Note that properties should actually work even if there are compile error (well, depending how bad it is)
But if there was no parse error at least, the properties should still be accurate, regardless of the presence of the preview.

we could add a setting to either update live, as it is now, or only update page on saved.

Ideally this shouldn't be a setting but just a good default.

the overlay window idea is nice but starts to get crowded

Another idea I'd like to throw is that we could have some opacity or darker overlay of the previewed component when it is not "live" If we go with a bottom panel, i think it's important that it doesn't move" the preview. (it could itself have an opacity or would that be ugly?)

But overall i like the proposed change by @szecket Would be also nice if the error message can be selected (for https://github.com/slint-ui/slint/issues/6175)

ogoffart avatar Sep 30 '24 14:09 ogoffart

Note that properties should actually work even if there are compile error (well, depending how bad it is)

The property editing is based heavily on offsets in the file. So any added or removed characters before a property will break it. We use the file version to make sure the property edits we sent are applicable to the source code.

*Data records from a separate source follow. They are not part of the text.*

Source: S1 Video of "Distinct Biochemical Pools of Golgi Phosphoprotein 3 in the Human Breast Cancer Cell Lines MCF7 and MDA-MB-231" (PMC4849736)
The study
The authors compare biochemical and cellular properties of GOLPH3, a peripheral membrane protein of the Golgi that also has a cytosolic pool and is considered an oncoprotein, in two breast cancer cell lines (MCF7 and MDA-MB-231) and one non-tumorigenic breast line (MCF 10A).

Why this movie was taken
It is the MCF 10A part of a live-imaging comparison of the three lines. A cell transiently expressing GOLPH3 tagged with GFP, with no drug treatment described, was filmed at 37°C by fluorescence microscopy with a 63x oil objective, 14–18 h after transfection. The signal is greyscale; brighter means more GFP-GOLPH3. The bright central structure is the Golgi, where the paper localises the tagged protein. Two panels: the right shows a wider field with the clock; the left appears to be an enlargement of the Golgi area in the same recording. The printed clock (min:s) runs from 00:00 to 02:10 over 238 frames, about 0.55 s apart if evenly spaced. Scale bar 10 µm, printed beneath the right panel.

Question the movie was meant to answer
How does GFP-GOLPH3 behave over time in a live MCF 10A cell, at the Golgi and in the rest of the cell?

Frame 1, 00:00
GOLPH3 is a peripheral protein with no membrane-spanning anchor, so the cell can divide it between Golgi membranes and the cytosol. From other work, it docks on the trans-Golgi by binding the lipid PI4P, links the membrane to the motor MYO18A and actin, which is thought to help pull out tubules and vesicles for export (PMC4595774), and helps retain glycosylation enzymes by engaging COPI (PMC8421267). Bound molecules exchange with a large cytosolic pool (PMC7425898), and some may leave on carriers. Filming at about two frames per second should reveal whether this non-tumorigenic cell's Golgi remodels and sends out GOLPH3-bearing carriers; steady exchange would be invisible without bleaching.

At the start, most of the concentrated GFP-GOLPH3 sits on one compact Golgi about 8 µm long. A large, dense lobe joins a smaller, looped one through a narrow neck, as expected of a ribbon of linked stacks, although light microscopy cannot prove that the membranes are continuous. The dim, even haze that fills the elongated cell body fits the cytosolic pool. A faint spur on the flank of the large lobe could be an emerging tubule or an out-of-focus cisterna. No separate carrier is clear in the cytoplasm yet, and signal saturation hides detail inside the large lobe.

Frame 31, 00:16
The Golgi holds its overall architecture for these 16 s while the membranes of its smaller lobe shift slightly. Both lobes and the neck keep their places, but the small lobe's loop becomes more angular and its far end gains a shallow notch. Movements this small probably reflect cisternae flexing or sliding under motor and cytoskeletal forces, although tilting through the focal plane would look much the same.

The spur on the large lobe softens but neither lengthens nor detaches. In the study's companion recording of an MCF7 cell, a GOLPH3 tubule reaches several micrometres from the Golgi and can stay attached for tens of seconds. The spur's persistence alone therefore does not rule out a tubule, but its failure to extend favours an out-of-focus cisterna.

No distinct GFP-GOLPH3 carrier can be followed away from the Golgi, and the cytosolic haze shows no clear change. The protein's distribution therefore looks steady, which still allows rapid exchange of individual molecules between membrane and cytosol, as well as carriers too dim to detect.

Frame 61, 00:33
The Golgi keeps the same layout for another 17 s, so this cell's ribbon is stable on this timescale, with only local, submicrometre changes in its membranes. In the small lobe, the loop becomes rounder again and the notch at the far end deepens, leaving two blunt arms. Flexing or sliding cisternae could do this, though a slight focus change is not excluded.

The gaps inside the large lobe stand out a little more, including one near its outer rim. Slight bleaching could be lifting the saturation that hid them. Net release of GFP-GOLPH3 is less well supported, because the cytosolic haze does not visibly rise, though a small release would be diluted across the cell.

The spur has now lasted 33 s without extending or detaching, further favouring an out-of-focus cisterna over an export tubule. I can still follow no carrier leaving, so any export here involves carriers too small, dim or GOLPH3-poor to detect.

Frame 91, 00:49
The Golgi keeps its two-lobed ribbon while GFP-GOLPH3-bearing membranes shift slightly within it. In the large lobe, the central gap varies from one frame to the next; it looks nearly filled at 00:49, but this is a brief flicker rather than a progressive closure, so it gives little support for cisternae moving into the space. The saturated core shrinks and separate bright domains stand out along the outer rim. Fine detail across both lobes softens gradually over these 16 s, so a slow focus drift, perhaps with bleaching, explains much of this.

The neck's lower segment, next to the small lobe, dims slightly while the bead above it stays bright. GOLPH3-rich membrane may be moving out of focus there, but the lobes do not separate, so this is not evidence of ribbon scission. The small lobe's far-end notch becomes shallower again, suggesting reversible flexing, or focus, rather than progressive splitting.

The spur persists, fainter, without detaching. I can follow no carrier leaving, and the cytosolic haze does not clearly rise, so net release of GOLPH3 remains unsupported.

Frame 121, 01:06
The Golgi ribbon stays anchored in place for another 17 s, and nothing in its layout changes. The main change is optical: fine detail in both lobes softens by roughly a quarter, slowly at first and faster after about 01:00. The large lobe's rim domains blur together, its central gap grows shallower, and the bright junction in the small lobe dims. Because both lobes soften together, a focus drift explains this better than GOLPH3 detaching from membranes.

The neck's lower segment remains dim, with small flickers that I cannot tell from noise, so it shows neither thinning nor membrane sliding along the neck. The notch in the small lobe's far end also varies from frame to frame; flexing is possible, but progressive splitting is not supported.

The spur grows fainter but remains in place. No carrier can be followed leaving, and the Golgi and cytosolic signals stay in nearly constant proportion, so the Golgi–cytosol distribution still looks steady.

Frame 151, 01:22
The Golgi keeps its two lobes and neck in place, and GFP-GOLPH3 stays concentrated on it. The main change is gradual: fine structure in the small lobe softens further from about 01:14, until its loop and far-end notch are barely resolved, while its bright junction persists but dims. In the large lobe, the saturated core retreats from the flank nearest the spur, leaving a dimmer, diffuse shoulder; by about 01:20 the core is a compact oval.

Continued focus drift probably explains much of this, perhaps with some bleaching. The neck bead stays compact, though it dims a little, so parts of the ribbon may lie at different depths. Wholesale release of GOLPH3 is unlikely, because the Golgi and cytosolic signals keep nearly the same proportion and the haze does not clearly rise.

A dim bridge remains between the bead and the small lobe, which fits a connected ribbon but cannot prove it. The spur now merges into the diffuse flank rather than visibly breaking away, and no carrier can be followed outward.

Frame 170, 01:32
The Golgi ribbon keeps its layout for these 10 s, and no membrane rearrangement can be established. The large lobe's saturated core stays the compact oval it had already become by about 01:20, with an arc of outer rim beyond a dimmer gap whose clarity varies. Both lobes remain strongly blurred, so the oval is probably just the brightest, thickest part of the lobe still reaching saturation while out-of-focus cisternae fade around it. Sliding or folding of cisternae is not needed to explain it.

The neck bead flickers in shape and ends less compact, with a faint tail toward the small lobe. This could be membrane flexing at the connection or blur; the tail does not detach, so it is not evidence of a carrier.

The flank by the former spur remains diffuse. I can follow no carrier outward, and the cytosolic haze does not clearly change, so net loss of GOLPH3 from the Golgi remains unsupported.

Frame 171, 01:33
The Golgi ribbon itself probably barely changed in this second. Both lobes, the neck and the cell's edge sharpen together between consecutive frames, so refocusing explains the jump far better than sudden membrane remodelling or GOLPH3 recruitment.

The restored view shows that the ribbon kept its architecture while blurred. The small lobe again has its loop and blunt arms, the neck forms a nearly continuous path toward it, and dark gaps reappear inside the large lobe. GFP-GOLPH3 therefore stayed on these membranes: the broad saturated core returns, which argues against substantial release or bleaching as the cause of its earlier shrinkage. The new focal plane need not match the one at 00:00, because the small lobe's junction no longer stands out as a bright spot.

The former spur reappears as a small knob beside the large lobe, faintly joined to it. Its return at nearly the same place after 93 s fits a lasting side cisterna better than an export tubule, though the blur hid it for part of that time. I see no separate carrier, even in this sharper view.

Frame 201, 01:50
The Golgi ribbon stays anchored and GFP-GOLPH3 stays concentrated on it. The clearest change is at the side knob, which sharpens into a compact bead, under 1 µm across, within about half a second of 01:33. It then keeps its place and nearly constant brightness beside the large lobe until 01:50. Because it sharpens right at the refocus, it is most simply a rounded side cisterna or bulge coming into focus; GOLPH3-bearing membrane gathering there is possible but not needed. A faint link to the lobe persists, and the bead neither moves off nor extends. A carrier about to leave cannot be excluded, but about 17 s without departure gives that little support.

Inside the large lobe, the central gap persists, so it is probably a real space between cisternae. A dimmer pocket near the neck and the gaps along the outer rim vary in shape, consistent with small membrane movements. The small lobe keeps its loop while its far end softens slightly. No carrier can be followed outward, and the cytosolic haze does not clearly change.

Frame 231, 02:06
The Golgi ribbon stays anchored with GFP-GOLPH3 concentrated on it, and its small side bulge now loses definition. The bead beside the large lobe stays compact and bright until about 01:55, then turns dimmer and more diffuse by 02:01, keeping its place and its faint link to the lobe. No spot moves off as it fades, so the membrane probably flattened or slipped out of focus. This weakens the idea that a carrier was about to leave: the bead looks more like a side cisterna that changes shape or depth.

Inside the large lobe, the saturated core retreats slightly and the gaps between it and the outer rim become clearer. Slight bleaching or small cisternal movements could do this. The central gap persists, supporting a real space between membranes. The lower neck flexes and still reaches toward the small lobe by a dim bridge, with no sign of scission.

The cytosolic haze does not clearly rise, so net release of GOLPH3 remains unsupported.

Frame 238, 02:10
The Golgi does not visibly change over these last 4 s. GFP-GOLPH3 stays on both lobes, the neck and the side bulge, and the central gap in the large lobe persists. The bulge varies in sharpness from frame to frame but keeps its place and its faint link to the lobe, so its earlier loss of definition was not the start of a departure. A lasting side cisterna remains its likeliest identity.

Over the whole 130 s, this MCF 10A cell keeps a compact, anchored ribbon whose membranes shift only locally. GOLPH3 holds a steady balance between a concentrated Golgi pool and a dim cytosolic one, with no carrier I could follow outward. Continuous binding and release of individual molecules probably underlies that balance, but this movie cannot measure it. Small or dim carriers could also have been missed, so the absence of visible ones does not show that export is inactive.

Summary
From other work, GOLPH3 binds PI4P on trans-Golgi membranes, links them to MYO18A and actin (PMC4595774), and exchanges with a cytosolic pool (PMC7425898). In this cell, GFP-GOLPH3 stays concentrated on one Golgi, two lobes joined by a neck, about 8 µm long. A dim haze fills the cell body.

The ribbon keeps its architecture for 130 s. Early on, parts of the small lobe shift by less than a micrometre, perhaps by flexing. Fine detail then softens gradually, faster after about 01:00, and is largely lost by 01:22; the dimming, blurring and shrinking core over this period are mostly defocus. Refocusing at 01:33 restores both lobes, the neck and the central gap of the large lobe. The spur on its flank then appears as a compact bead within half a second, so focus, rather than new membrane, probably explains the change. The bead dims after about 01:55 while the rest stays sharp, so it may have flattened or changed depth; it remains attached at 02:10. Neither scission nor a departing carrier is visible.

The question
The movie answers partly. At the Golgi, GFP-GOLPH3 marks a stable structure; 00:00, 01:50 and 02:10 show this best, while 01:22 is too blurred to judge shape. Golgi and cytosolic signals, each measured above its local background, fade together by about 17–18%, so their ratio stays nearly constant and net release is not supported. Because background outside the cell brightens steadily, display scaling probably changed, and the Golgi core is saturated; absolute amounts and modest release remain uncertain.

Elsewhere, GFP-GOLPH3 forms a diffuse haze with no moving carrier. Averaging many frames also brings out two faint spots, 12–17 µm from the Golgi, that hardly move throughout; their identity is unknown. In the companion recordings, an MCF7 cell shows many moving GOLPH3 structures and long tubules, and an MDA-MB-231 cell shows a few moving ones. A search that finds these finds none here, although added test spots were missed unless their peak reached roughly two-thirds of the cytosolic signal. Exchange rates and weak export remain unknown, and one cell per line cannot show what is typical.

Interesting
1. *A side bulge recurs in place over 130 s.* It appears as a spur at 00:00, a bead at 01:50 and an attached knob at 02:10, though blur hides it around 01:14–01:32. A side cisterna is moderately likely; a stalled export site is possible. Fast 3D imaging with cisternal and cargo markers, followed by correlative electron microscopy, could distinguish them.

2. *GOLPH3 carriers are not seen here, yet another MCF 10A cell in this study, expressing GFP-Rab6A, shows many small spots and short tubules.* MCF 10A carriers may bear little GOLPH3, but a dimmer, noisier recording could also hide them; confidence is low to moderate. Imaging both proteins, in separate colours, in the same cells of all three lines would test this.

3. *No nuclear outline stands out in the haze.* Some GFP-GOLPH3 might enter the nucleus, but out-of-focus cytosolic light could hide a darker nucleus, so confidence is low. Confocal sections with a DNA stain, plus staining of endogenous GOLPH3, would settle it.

Those will no longer match, so the Workspace Edit should get rejected.

Another idea I'd like to throw is that we could have some opacity or darker overlay of the previewed component when it is not "live"

I doubt our designers will like us messing with the colors ;-)

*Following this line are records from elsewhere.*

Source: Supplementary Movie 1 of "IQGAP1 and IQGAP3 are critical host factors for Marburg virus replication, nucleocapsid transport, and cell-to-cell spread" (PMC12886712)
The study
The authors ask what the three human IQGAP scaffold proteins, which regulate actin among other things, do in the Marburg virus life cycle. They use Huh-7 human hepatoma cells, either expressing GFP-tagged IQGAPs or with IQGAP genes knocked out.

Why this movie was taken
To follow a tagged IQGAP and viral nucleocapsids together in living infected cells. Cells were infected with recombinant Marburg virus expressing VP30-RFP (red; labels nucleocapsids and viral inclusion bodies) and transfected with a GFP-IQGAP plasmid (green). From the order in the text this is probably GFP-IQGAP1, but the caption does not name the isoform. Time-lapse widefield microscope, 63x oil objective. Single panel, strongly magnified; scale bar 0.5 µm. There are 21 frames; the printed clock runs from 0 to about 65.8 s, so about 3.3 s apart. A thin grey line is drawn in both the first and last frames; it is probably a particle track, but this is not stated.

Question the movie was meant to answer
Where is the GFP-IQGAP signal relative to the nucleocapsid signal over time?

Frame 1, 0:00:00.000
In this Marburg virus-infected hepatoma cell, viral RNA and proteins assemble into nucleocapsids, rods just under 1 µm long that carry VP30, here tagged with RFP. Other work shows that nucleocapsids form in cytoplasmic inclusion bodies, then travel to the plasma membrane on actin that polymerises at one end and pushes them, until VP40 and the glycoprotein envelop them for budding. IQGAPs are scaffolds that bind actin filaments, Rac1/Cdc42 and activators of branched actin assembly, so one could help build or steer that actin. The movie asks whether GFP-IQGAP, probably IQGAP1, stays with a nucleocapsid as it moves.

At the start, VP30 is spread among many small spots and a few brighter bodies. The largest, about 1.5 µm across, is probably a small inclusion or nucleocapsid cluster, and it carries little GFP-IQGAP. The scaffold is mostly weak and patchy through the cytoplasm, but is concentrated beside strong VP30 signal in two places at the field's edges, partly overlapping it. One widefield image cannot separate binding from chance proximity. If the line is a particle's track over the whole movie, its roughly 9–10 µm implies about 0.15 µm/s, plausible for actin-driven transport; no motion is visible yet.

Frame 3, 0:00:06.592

hunger avatar Oct 07 '24 09:10 hunger

Some additional suggestions on the behaviour of reload on save after Tobias, Auri and I discussed this a bit further in person.

In the following, suppose that reload on save is the active setting (or reload on type is disabled).

  1. While the user makes changes to any files that were used to produce the rendering, the live-preview is not updated. The user needs to save all files before the preview updates. Meanwhile, all editing functionality (library dnd, property editor) is disabled, until all files have been saved to "disk".
  2. When all files are saved, the preview is up-to-date, and editing functionality is enabled, the live-preview needs to acquire a lock on all files that are part of the preview the very moment the user makes a change. The lock should prevent the editor from permitting the user to make further changes to the files - the equivalent of disabling editing functionality in (1). The live-preview needs a "save" button & shortcut, and then the user saves the preview, the files need to be written to disk and the lock released.

tronical avatar Dec 05 '24 09:12 tronical

I think the OP's proposal as well as @szecket 's suggestion are implemented with #7015 , in what seems very satisfactory.

tronical avatar Dec 09 '24 15:12 tronical

If you all are also satisfied with the current solution (see nightly snapshot), then I suggest we close this issue and I'll open a new one for tracking the ability to make updates as you type a configurable feature.

tronical avatar Dec 09 '24 15:12 tronical

I am quite thrilled about this implementation after having tested it. Errors are still shown in the problem section in vscode. I wonder if that dialog can be popped open in a future update. Regardless, huge improvement.

szecket avatar Dec 09 '24 15:12 szecket

Awesome! Quickly tested it and I'm happy :smiley: Thanks for this great UX improvement.